The legal regulation is based on the principle of payment for the licence agreement; this principle does not, however, apply without exception, since the parties may expressly agree that the licence is granted to the acquirer gratuitously (Section 49(1) and 49(2) of the Copyright Act). The amount of remuneration may also be agreed depending on the revenues from the exploitation of the licence. In relation to the author’s remuneration, the provision of Section 49(6) of the Copyright Act cannot be omitted: “If the remuneration is not determined depending on the revenues from the exploitation of the licence and is so low that it is in obvious disproportion to the profit from the exploitation of the licence and to the significance of the work for achieving such profit, the author has the right to appropriate additional remuneration, unless otherwise agreed.”
In the case where it is expressly agreed so in the licence agreement, the acquirer may grant sub-licences, i.e. conclude contracts with other persons on the granting of authorisation to exercise the right to use the software.
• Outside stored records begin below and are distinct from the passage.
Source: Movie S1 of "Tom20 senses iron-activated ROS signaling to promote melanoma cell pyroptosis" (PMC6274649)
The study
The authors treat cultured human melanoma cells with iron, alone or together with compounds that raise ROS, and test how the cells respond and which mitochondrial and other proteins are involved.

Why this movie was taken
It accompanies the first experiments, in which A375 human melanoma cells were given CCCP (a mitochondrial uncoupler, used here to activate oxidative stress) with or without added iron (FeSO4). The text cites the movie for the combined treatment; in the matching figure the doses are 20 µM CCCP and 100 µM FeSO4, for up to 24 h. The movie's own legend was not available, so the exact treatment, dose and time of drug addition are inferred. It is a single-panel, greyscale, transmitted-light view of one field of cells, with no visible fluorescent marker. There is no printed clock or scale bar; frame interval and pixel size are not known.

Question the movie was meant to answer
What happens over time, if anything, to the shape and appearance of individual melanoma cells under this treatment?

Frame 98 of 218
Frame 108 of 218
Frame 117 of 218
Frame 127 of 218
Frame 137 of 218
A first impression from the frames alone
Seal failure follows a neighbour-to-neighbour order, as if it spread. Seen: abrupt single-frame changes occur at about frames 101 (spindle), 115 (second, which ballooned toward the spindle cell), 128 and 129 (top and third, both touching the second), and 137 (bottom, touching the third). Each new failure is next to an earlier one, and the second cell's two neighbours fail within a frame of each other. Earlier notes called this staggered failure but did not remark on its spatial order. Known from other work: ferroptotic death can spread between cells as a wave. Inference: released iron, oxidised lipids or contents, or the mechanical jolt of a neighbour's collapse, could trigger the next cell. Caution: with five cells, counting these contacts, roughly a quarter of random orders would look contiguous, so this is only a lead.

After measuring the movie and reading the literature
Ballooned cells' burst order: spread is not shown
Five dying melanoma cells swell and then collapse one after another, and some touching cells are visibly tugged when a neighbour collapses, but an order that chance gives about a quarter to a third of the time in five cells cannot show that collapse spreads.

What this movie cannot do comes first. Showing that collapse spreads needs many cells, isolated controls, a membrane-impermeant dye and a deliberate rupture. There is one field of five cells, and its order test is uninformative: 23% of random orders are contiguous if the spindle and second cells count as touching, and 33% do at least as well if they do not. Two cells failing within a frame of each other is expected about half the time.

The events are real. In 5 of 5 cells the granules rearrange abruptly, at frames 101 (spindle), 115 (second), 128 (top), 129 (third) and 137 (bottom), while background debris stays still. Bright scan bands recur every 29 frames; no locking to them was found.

The legal regulation of the licence agreement in Sections 46 to 56 of the Copyright Act shall apply to sub-licences by analogy.
In the case where the Copyright Act does not contain direct regulation, it is appropriate to pay attention to whether the licence agreement is a commercial obligatory relationship and is therefore governed by Part Three of the Commercial Code or whether the regulation of the Civil Code applies. In the case of an agreement that the obligatory legal relationship is governed by the Commercial Code pursuant to Section 262 of the Commercial Code, it is necessary to bear in mind the fact that if “such agreement tends to worsen the legal position of a party to the contract who is not a businessperson, it is invalid” (Section 262(1) of the Commercial Code). Likewise, regulation concerning consumer contracts cannot be contractually excluded.
Finally, one cannot forget the situation where the software provided does not have the characteristics agreed in the contract - the software has defects. For this case it is appropriate that the software be specified as precisely as possible in the licence agreement, with the recommendation that this extensive specification be part of the contract in the form of an annex. In the case where a warranty has been agreed (unilaterally provided) for the software provided, the legal relations are governed primarily by this warranty. On the contrary, cases may be contentious where a warranty for the software was not provided or where the warranty does not cover certain situations in asserting liability for defects; this issue, however, far exceeds the scope of this article.
This text was translated from Czech to English using an AI translator.